Stabilization of the cardiac membrane 
Calcium
Calcium directly antagonizes the toxic myocardial effects of hyperkalemia by reducing the threshold potential of cardiac myocytes leading to stabilization of the membrane potential, with or without changing the serum potassium concentration. [22] It is indicated when serum potassium concentration is > 6.5 mmol/L or when it is > 6.0 mmol/L with EKG changes. [23] Calcium for injection is available as the chloride or gluconate salt. Calcium gluconate is the preferred agent due to the potential for extravasation with calcium chloride. [24] The suggested dose of calcium gluconate is 1,000 mg (10 mL of a 10 % solution) infused over 2 to 3 minutes, with constant cardiac monitoring.

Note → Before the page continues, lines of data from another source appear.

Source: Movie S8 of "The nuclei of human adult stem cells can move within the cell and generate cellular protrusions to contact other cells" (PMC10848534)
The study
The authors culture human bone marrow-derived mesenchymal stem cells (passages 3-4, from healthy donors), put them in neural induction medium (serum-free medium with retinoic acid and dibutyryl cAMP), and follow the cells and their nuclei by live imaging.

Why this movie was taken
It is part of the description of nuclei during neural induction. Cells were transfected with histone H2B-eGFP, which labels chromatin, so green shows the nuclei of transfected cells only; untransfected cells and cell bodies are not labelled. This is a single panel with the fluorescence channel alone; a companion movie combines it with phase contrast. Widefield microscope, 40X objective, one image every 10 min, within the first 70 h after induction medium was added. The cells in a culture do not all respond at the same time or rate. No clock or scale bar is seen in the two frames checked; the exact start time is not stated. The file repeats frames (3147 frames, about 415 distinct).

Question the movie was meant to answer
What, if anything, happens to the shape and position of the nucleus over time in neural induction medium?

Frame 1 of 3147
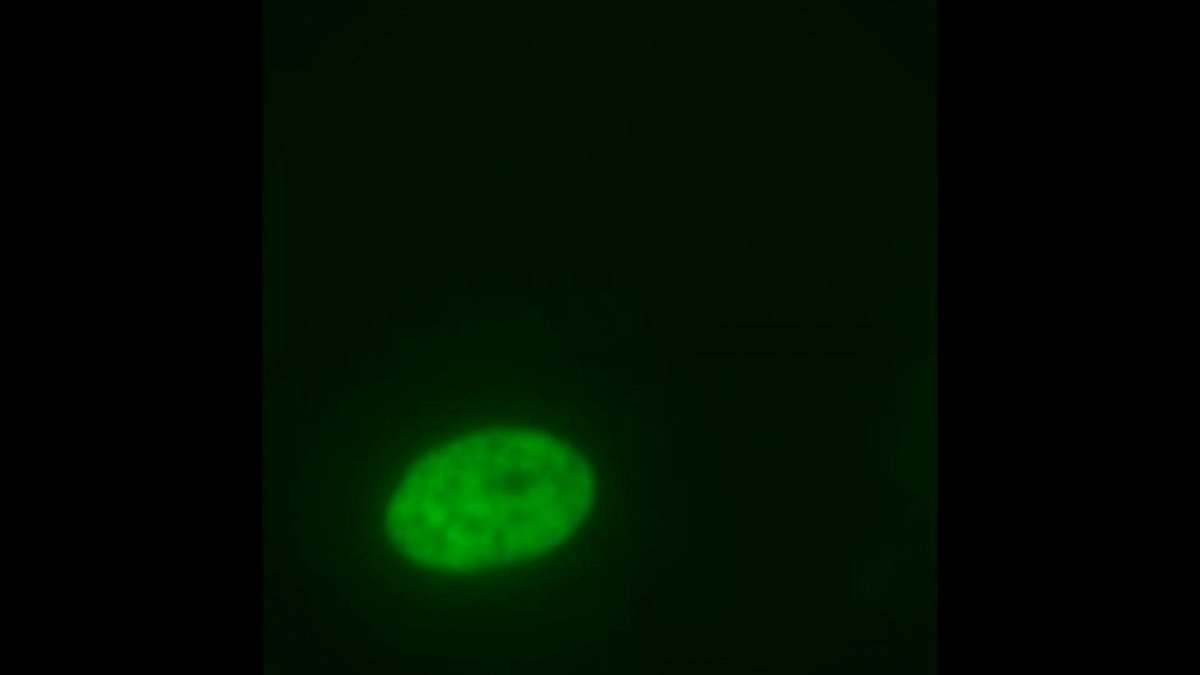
A single transfected mesenchymal stem cell from human bone marrow reports its chromatin here through H2B-eGFP, a histone built into its nucleosomes. The nucleus is in interphase: the chromatin fills a smooth oval, with no condensed chromosomes, and its mottling reflects denser and looser regions. The dark patch off-centre is most likely a nucleolus, where ribosomal RNA genes are transcribed and histone-bound DNA is sparse.

In other spread, adherent cells, actin fibres running over the nucleus and adhesions to the substrate press it flat, while the LINC complex ties its envelope to actin, microtubules and intermediate filaments, and lamins resist deformation. The broad, unindented outline here fits that balance, although a widefield view cannot measure height. Retinoic acid acts through nuclear receptors on transcription, and dibutyryl cAMP activates PKA, which in many cells loosens stress fibres and lets the body retract. The experiment asks whether such a shift in forces, or in nuclear stiffness, reshapes or moves the nucleus.

So far this nucleus shows no sign of deformation, but the time since induction is unknown, so it may not be a true untreated baseline. The dark surroundings may hold unlabelled cells, and without this cell's outline, nuclear movement inside the cell cannot yet be told from migration of the whole cell.

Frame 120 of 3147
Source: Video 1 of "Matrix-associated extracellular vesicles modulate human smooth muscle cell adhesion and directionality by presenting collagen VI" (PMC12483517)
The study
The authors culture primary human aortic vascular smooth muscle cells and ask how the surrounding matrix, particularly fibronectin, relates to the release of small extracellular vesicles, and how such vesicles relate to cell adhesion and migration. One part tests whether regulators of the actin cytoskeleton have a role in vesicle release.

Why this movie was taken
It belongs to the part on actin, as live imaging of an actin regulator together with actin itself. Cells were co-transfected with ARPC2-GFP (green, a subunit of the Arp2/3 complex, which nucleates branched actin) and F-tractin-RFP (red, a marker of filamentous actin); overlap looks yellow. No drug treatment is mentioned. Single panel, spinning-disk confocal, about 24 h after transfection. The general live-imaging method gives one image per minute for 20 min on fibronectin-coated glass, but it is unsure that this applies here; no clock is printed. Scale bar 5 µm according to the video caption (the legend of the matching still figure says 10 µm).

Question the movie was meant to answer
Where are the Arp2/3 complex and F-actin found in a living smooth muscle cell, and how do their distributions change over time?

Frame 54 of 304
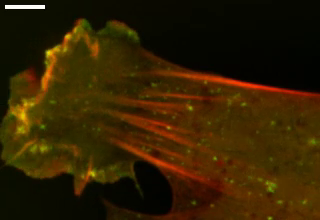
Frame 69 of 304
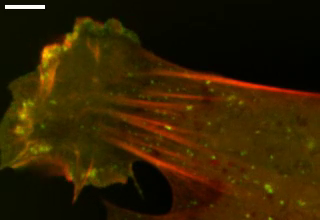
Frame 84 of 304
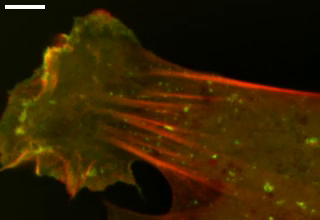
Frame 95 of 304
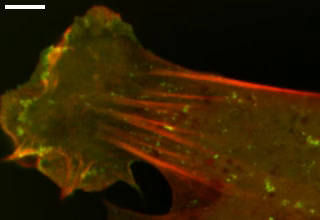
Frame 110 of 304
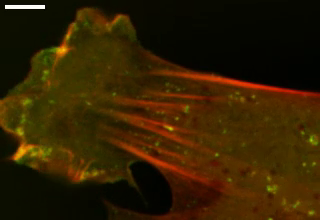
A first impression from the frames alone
ARPC2 remains at old edges after F-actin fades, without visible rearward flow. Seen: as new sheet forms ahead, the old margin loses F-tractin and breaks into ARPC2-rich patches that stay roughly in place; the upper-flank patches later regain F-tractin (155-181). Known: branched networks usually flow rearward and Arp2/3 is released as branches disassemble. Inference: ARPC2 may be held at adhesions or membrane, leaving a primed trace of an old edge. Accumulated folded membrane or unassembled overexpressed ARPC2 could look alike.

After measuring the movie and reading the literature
Near-fixed Arp2/3 patches outlast actin at cell front
In one moving smooth muscle cell, spots of an actin-branching protein stay at nearly fixed places longer than the actin around them, and some were already there before the cell edge drew back to them; what holds them is untested.

This is one cell in one movie. No adhesion or membrane marker, endogenous ARPC2 or FRAP is available, so the nature of the patches is untested.

A smooth muscle cell pushes out thin sheets, which ruffle, fold back and are replaced. The first reader saw ARPC2, part of the Arp2/3 complex, stay at old edges after F-actin had faded. Persistence is confirmed; the old-edge origin is mixed.

There are 82 distinct images with negligible drift and bleaching. ARPC2 in the front, with red subtracted, keeps its pattern longer than F-tractin: correlation 0.52 against 0.24 after 12 images, with stress fibres at 0.95 as positive control. Peaks chosen alike in each channel keep 0.60 and 0.20 of their contrast after 10 images. Of 40 long tracks, 33 move no more than about 5 px net, but only 75 of 598 tracks are long. The striking state, F-actin lost and ARPC2 kept, is 8-9% of site-times against 3-4% for the reverse; keeping both or losing both is commoner. At the outer node F-actin never clears.

Kymographs show fixed green stripes with red ridges moving rearward across them. The ridges carry some ARPC2, so rearward movement is visible in the region. Of 14 tracks present at the start, the edge later came within 6 px of 6, and 5 of these began at least 7 px inside; an earlier margin before filming remains possible. Of 26 tracks with a seen start, 8 began within 6 px of the edge, which keeps the reader's idea alive for a minority.

Patches concentrate where the edge retreats to. About half of the early patches (10 of 20) lie near the later border; the tests are weak (p=0.04 and 0.07; corner correlation about 0.3). F-actin is enriched at the same corners, so this is not specific to ARPC2.

My best account, about 50%, is adhesion sites that hold or renew Arp2/3. Small focal complexes occur in such sheets in this cell type. Podosome-like patches, retained Arp2/3 and overexpression clusters remain. 'Primed' is not supported.

The paper uses the movie for lamellipodia and moving spots only. Adhesions that set the flow boundary, with ruffling and withdrawal, and vinculin-Arp2/3 binding are known; low Arp2/3 in focal adhesions and filopodial spots not following vinculin speak against. What is left as new is the near-fixed, longer-lasting ARPC2 in this cell: a new case of a known kind.

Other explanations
1) Podosome-like or ventral/endocytic actin patches: ~20%. For: VSMCs make podosomes (abstract). Against: podosome cores should be F-actin rich; these are at times low in F-tractin. No marker tested.

2) Arp2/3 retained after the old margin's actin disassembles (the first reader's idea): ~15%. For: 8 of 26 tracks with a seen start begin within 6 px of the edge; tracks present at the first image may come from an earlier, unfilmed margin; Arp2/3 can stay on mother filaments in vitro (abstract). Against: 18 of 26 start deeper; material on moving actin should move with it.

3) Overexpression clusters or vesicles: ~8%. For: overexpressed; body puncta exist and are also fairly persistent (lag-18 correlation 0.31 against 0.44 in the front). Against: front patches follow the border.

4) Thick or folded membrane: ~5% for the ARPC2-only states. Against: green contrast 35-60 with red ~8-9. For: it fits the many states in which both channels are bright; no membrane marker.

5) Drift, bleed-through, display, repeated frames: <2%. Stress fibres give a local green/red slope of 0.10; a larger 0.25 was subtracted.

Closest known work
Nearest: PMC2535565 (opened, keyword passages): new focal adhesions in the lamellipodium, ruffling at them, withdrawal and regrowth of the lamellipodium, adhesions setting the flow boundary. Same edge behaviour, with paxillin. Left as new here: ARPC2 at near-fixed sites outlasting F-tractin, in one cell, without an adhesion marker.

PMC11568829 (opened, passages): vinculin binds Arp2/3; hybrid complexes purified from chicken smooth muscle; vinculin retains Arp2/3 at cell-cell junctions. Same retention idea, other site.

PMC5651867 (opened, passages): Arp2/3, vinculin and integrin gather at the leading edge before filopodia form.

PMC2639383 (opened, passages): Arp2/3 puncta in filopodia, also at previously retracted edges, but dynamic, with actin, and not reliably with vinculin or paxillin; weighs against an automatic adhesion reading.

PMC9953007 (opened, passages): Arp2/3 not highly enriched in focal adhesions, though vinculin may capture branched networks at nascent adhesions.

Abstract only: PMC3206032 (ventral actin waves, then adhesion) and PMC10816697 (Arp2/3 survives debranching).

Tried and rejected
Rejected: drift, repeated frames, bleaching, bleed-through; membrane folding for the green-only states. Narrowed: 'trace of an old margin' does not fit the 5 tracks that were inside before the edge came, but is not excluded for tracks starting near the edge or before filming. Two runs of the symmetric peak test gave no or cut-off output; rerun complete. Track links can jump at crowded nodes. A check sites were chosen by green, hence the symmetric tests. Not run: a test of whether retraction slows when it meets a patch.

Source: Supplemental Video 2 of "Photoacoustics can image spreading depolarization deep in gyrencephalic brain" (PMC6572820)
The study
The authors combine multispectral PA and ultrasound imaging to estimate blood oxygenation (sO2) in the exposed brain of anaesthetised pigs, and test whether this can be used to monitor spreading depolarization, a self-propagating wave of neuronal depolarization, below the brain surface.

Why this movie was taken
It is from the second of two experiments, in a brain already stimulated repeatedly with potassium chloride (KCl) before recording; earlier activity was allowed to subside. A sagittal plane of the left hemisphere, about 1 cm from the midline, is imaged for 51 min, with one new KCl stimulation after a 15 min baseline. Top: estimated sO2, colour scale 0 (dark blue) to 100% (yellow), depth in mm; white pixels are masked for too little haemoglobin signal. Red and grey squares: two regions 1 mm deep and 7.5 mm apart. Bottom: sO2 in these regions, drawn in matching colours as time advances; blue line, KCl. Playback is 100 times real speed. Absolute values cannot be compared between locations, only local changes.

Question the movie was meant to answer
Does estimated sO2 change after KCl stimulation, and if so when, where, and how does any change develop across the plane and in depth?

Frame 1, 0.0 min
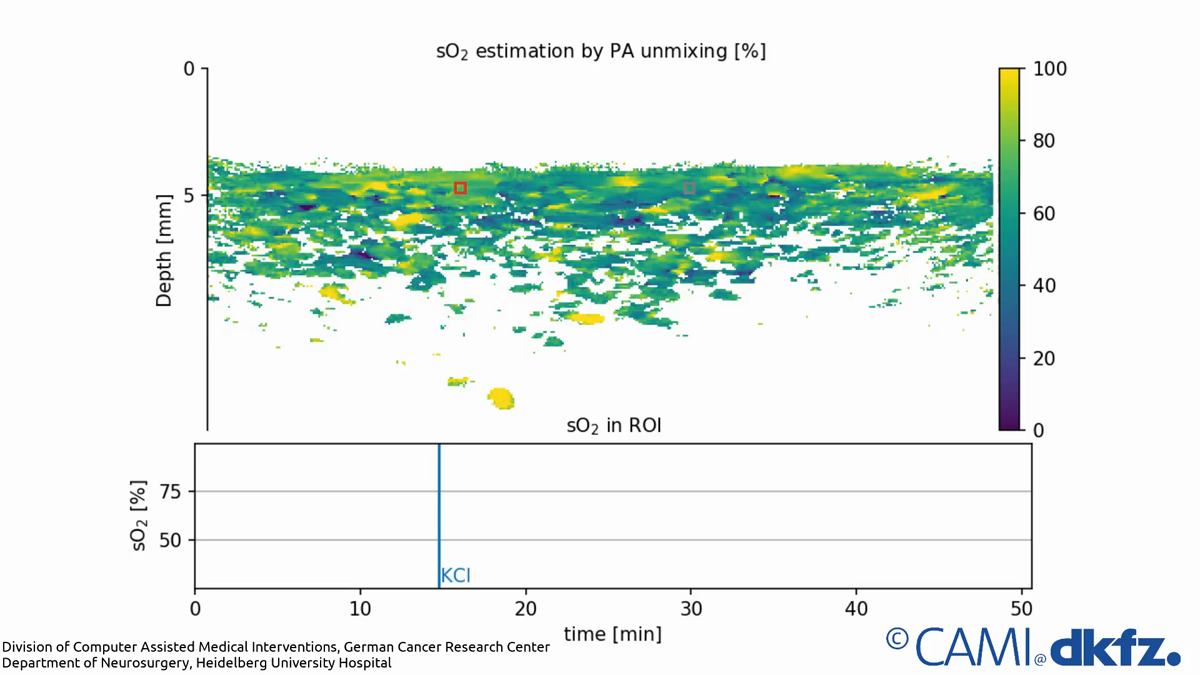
The system is the pig's living cerebral cortex and the blood that supplies it. Pial vessels run over the surface and send arterioles down to capillary beds around neurons and astrocytes, and venules drain the blood away. Haemoglobin supplies the contrast, so local sO2 reports the balance between oxygen delivered by flow and oxygen consumed, much of it by the Na⁺/K⁺-ATPase that maintains neuronal ion gradients. It does not report neuronal voltage directly.

KCl will raise extracellular potassium and may trigger a spreading depolarization. In other work, these waves cross grey matter at a few millimetres per minute, and repumping ions sharply raises oxygen demand. Vessels may dilate and raise sO2, or constrict or respond too weakly and let it fall. Earlier KCl exposure may have altered that reactivity in this brain.

For now the cortex is at pre-stimulus baseline, with no trace yet drawn. Perfused tissue begins near 4 mm on the depth scale, and most estimates are intermediate, with scattered high and low patches that probably partly reflect different vessels. The differing values at the two monitored sites cannot be ranked. Deeper coverage becomes fragmentary because too little haemoglobin signal returns, so the gaps do not mean bloodless tissue.

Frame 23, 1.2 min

The dose can be repeated in 5 to 10 minutes if EKG changes persist. The use of intravenous calcium to treat arrhythmias in the setting of hyperkalemia is not based on robust evidence. It was shown to be effective in animal experiments and case reports. [25-27] However, administration of intravenous calcium is believed to be an important and life-saving approach in hyperkalemia with life-threatening EKG changes. [28 29] Peripheral vasodilation, hypotension, bradycardia, and arrhythmias are noted adverse reactions with intravenous calcium administration.[30]